### The task
With the line that contains "How do platelet" as the final line, return every line from the start of the data below exactly.

### Data to process
___
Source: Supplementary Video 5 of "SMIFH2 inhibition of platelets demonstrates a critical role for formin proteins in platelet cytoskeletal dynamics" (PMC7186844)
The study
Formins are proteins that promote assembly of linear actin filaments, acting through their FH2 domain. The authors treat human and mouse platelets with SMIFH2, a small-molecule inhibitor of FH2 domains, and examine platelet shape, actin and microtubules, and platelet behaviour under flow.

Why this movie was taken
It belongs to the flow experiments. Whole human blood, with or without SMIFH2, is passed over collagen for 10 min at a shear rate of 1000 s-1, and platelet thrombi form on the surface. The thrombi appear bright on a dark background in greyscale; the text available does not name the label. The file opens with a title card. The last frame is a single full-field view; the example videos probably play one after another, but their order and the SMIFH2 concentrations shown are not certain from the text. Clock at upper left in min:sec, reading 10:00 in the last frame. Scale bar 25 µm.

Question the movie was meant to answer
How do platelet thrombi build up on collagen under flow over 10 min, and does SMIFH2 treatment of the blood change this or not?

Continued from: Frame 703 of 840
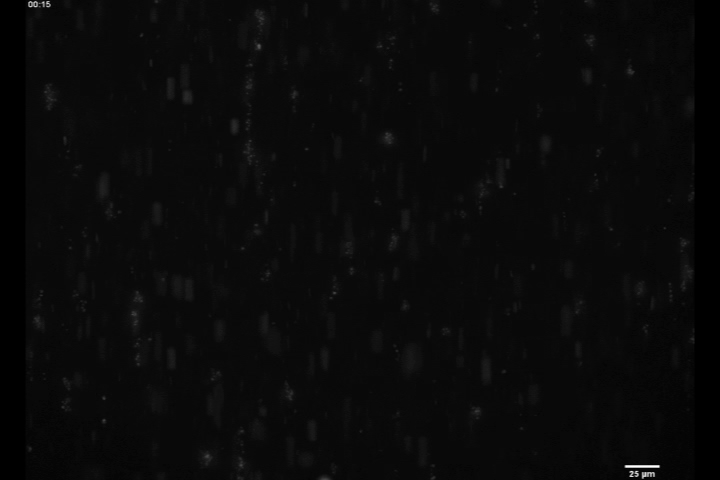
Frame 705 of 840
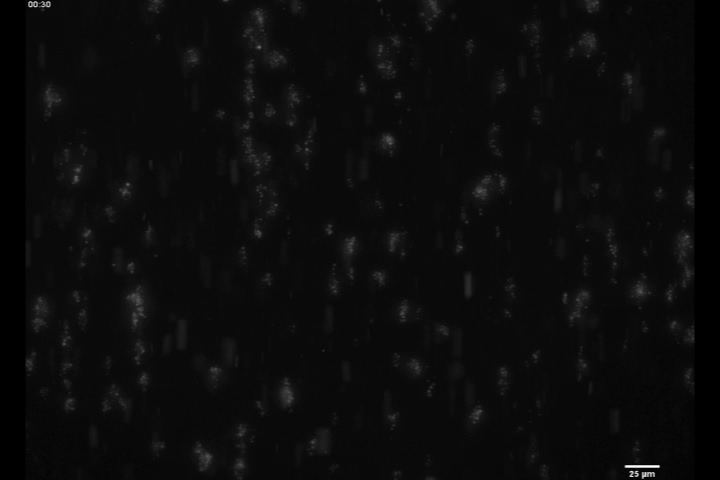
Platelets in 50 µM SMIFH2 are recruiting others to the early deposits and still seeding new ones, so the collagen carries dozens of small thrombi by 00:30. The brightest row near one side has stayed in place and become a granular mound with a hazy halo, as expected once platelets stack above the focal plane, with looser clusters trailing along the flow. The longest row has branched and now spans roughly 160 µm with gaps, while many deposits, often 10 to 15 µm wide, have appeared on collagen that was bare at 00:15.

The early anchoring test is therefore passed: seeding is at least broadly comparable to untreated blood at this reading. Capture, firm adhesion and αIIbβ3 bridging probably need little FH2 activity, or Arp2/3-built actin compensates, provided enough drug reached its targets. Arrival time and donor could hide a modest difference. The traceable larger clusters persist, but cohesion and contraction need taller thrombi and longer exposure to shear.

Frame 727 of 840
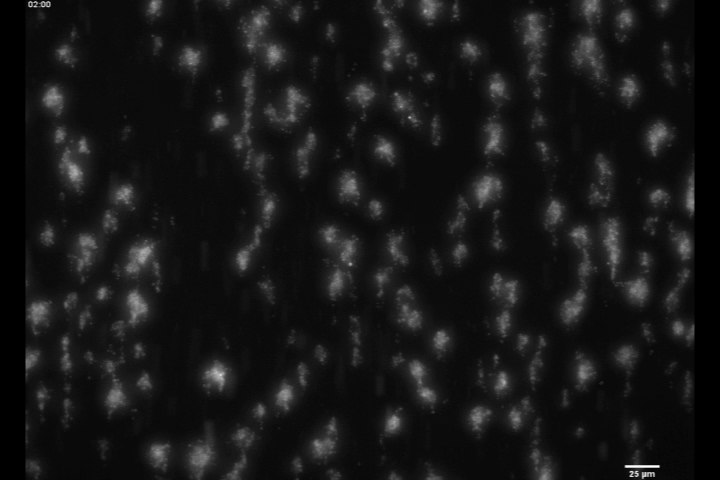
Platelets in 50 µM SMIFH2 are stacking on attached neighbours, so by 02:00 the loose clusters have become dense, hazy mounds, many 15 to 25 µm across. Many new deposits appear on bare collagen until about 01:00, after which only a few are added and growth is mainly at existing sites. The same shift came somewhat later in the untreated run, at about 01:30, so seeding is at least not slowed in this field. ADP and thromboxane A2 release and αIIbβ3 bridging probably still recruit platelets at this dose, though neither is measured here.

Near the brightest early mound, a loose cluster becomes compact and bright between 00:45 and 01:00, then joins its neighbour by about 01:45. Platelets stacking in one spot or pulling together could explain this; if they are pulling, some contractility remains, but focus and overlap prevent a firm reading.

The longest row fills in and ends in a distinct mound. Traceable large clusters keep their places without visible shedding, so early cohesion withstands the flow. Later stability and modest differences in growth remain unresolved.

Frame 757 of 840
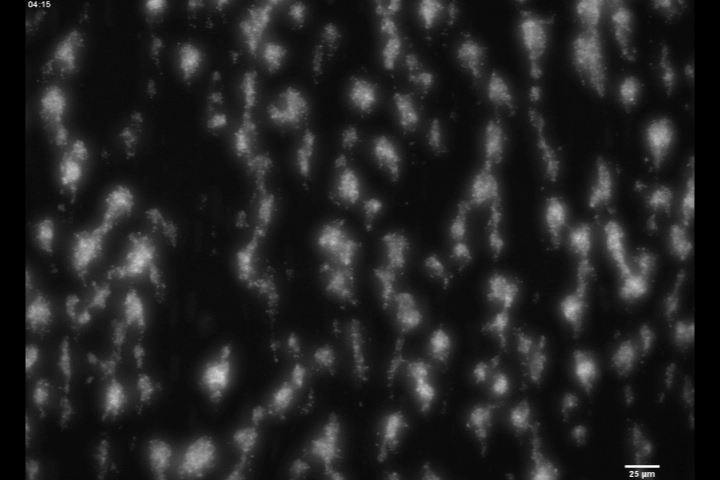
Platelets in 50 µM SMIFH2 keep thickening and linking existing thrombi, with only a few sparse new deposits on bare collagen by 04:15. Mounds gain bright cores and wider halos, as expected when platelets stack in depth. Loose clusters between two neighbouring mounds, about 50 µm apart, join into an oblique bridge by about 03:30, and a nearby row fuses with its end mound to form a V. The longest row gains a granular tail over 03:00 to 03:45. Platelets held in gaps and wakes probably recruit others through αIIbβ3, so bridging still works at this dose.

Several open or lobed clusters become denser without moving. Filling from the stream could explain this as well as contraction, so it cannot show whether myosin remains active.

Two thin rows trailing from one mound keep their places throughout, and no traceable large thrombus is lost. Cohesion thus resembles that of untreated blood near this time, though subtler differences would need measurement.

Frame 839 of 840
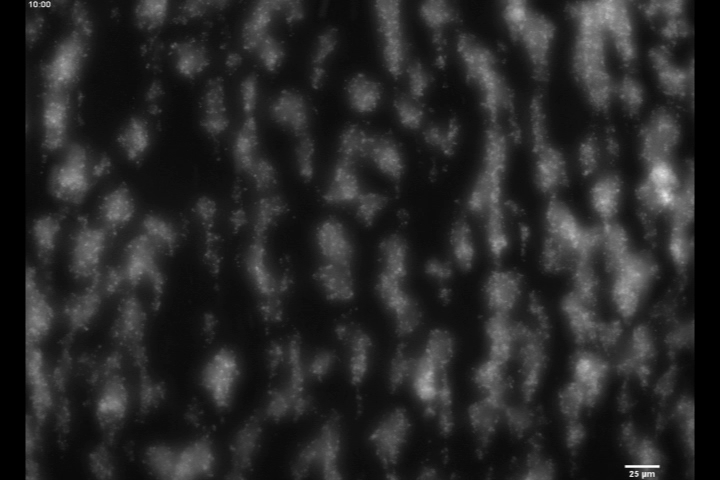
Platelets in 50 µM SMIFH2 continue to accumulate and bridge, so by 10:00 many separate mounds have become broad, branching bands along the flow, much like the untreated end point. The V fills from its apex downstream, and two neighbouring mounds join by 05:15 and later link to others nearby. αIIbβ3 bridging therefore probably still works with formins, and perhaps myosin IIA, inhibited.

The oblique bridge noted earlier looks thinner and less distinct as its neighbours widen, but it dims in step with its end mounds, staying at about 0.43 to 0.5 of their brightness. Fading label and haze from the growing mounds can explain this, so platelet loss from the bridge is not shown, and no large thrombus is visibly lost. In the wake of an older mound that stays put, a narrow tail at 05:00 becomes a bright core by about 06:30, some 20 µm downstream. It grows to 10:00 and creeps about 5 µm farther, probably by capture in sheltered flow. Overall dimming as outlines widen again suggests bleaching or growth out of focus.

These runs show no gross drug block of seeding or growth. With one field per dose, modest effects, contractility and effective drug exposure remain untested.

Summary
Platelets are caught on collagen at arterial-type shear, in other studies through VWF and GPIb. GPVI signalling and activated integrins then hold them, and released ADP and thromboxane A2 recruit more. Here, untreated platelets began on nearly bare collagen at 00:00, formed granular clusters by 00:15 and seeded new deposits, in falling numbers, until about 01:30. They then mainly enlarged existing mounds, with rows trailing along the flow by 03:15 and broad, branching bands by 10:00. Spread slowed throughout, and red-cell stacks late in the run suggest slow flow beside the thrombi.

In 5 µM SMIFH2, platelets had already built mounds at 00:00, covering about as much collagen as untreated platelets at 02:15 to 02:30, so seeding was missed. These thrombi widened and fused until about 07:00, then mostly thickened. Between 08:30 and 09:30 the fluid or flow above them changed; some upper platelet masses shifted or arrived and were held again, while the major thrombi remained at 10:00.

In 50 µM SMIFH2, platelets began as scattered specks, formed clusters by 00:15, seeded mainly until about 01:00, made dense mounds by 02:00, and reached branching bands by 10:00. No large traceable thrombus was visibly lost in any condition.

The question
The movie answers the question partly. Thrombi build by local seeding, then stacking, elongation along the flow and fusion, and SMIFH2 causes no gross block of these steps. The best comparison is untreated against 50 µM: both start nearly bare (frames 217 and 697), carry similar clusters at 00:15 (223 and 703) and end as branching bands (359 and 839). By 02:00 roughly 160 separate sites had been seeded without drug and 180 at 50 µM. In-focus granular platelet area was about 9 and 10% of the field at 01:00, 22% in both at 05:00, and 27 and 29% at 10:00. The 5 µM run supports continued growth and attachment (457, 555, 599) and also ended near 29%, but its head start prevents comparing seeding or rates. One field per dose, with height not measured, cannot exclude modest effects. Normal-looking growth also does not prove that formins are dispensable, because effective inhibition in whole blood is not shown. It does agree with mouse blood lacking mDia1 and Fhod1, which forms normal aggregates on collagen at this shear [PMC8635707].

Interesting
First, platelets extend thrombi in rows along the flow, roughly twice as often on one side (03:15 untreated; also in both SMIFH2 runs). Sheltered wakes, VWF strands or collagen fibres could guide them. I am fairly confident of the pattern, not the cause. Reversing the flow, imaging collagen and VWF, and blocking GPIb would separate these.

Second, an untreated two-lobed thrombus closes its cleft with little gain in footprint (03:45 to 10:00), and open clusters also become denser at 50 µM. Contraction could be persisting despite SMIFH2, but filling or focus could explain it; confidence is low. Confocal volumes with tracked platelets, with and without blebbistatin, would test this.

Third, at 5 µM a platelet lobe almost 40 µm long appears within 15 s at about 09:00 and stays, and a neighbouring core stretches to link two mounds. Upper layers may move or arrive as whole pieces and be held again when flow is disturbed. I am fairly sure of the rearrangement, but not that the drug contributes, since no other run was disturbed this way. Imposing the same stop and restart of flow on treated and solvent-control blood, imaged faster and in depth, would test it.
___
### Answer to the exercise
Source: Supplementary Video 5 of "SMIFH2 inhibition of platelets demonstrates a critical role for formin proteins in platelet cytoskeletal dynamics" (PMC7186844)
The study
Formins are proteins that promote assembly of linear actin filaments, acting through their FH2 domain. The authors treat human and mouse platelets with SMIFH2, a small-molecule inhibitor of FH2 domains, and examine platelet shape, actin and microtubules, and platelet behaviour under flow.

Why this movie was taken
It belongs to the flow experiments. Whole human blood, with or without SMIFH2, is passed over collagen for 10 min at a shear rate of 1000 s-1, and platelet thrombi form on the surface. The thrombi appear bright on a dark background in greyscale; the text available does not name the label. The file opens with a title card. The last frame is a single full-field view; the example videos probably play one after another, but their order and the SMIFH2 concentrations shown are not certain from the text. Clock at upper left in min:sec, reading 10:00 in the last frame. Scale bar 25 µm.

Question the movie was meant to answer
How do platelet thrombi build up on collagen under flow over 10 min, and does SMIFH2 treatment of the blood change this or not?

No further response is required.